Task prompt >> Beginning with the opening line, set down each line of the material below exactly, stopping once the line with "Frame 1, 47.0 s" is done.

+--

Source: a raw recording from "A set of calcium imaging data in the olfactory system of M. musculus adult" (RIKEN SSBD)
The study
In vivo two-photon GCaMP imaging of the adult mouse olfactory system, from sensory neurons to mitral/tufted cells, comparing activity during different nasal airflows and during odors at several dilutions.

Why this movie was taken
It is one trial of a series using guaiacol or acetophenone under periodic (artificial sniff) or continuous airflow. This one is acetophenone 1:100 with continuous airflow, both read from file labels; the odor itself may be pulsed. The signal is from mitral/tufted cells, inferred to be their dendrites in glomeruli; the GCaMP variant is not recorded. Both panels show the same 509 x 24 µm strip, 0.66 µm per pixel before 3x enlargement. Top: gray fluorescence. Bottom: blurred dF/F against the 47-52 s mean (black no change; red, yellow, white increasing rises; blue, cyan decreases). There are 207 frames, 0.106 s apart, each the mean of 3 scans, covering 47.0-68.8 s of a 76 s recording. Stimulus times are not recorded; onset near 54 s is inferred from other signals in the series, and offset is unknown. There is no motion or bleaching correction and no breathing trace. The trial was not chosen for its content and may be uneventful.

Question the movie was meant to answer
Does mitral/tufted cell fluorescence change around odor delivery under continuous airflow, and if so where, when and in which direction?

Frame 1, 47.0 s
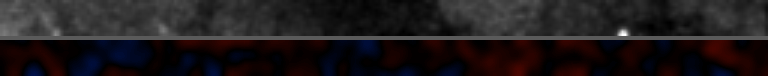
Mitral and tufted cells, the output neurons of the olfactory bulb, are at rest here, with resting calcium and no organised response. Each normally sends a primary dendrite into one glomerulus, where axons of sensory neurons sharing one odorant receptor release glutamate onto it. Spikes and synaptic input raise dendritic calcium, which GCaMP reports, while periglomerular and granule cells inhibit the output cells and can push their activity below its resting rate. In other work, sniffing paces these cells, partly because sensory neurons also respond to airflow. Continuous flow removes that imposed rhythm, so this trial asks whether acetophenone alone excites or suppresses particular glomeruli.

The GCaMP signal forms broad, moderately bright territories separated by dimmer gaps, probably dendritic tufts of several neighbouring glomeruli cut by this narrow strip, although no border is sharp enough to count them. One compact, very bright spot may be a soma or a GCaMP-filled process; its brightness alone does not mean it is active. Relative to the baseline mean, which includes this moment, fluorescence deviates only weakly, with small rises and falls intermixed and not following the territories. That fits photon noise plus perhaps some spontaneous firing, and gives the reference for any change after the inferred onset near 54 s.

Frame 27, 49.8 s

+--

Completed exercise >>
Source: a raw recording from "A set of calcium imaging data in the olfactory system of M. musculus adult" (RIKEN SSBD)
The study
In vivo two-photon GCaMP imaging of the adult mouse olfactory system, from sensory neurons to mitral/tufted cells, comparing activity during different nasal airflows and during odors at several dilutions.

Why this movie was taken
It is one trial of a series using guaiacol or acetophenone under periodic (artificial sniff) or continuous airflow. This one is acetophenone 1:100 with continuous airflow, both read from file labels; the odor itself may be pulsed. The signal is from mitral/tufted cells, inferred to be their dendrites in glomeruli; the GCaMP variant is not recorded. Both panels show the same 509 x 24 µm strip, 0.66 µm per pixel before 3x enlargement. Top: gray fluorescence. Bottom: blurred dF/F against the 47-52 s mean (black no change; red, yellow, white increasing rises; blue, cyan decreases). There are 207 frames, 0.106 s apart, each the mean of 3 scans, covering 47.0-68.8 s of a 76 s recording. Stimulus times are not recorded; onset near 54 s is inferred from other signals in the series, and offset is unknown. There is no motion or bleaching correction and no breathing trace. The trial was not chosen for its content and may be uneventful.

Question the movie was meant to answer
Does mitral/tufted cell fluorescence change around odor delivery under continuous airflow, and if so where, when and in which direction?

Frame 1, 47.0 s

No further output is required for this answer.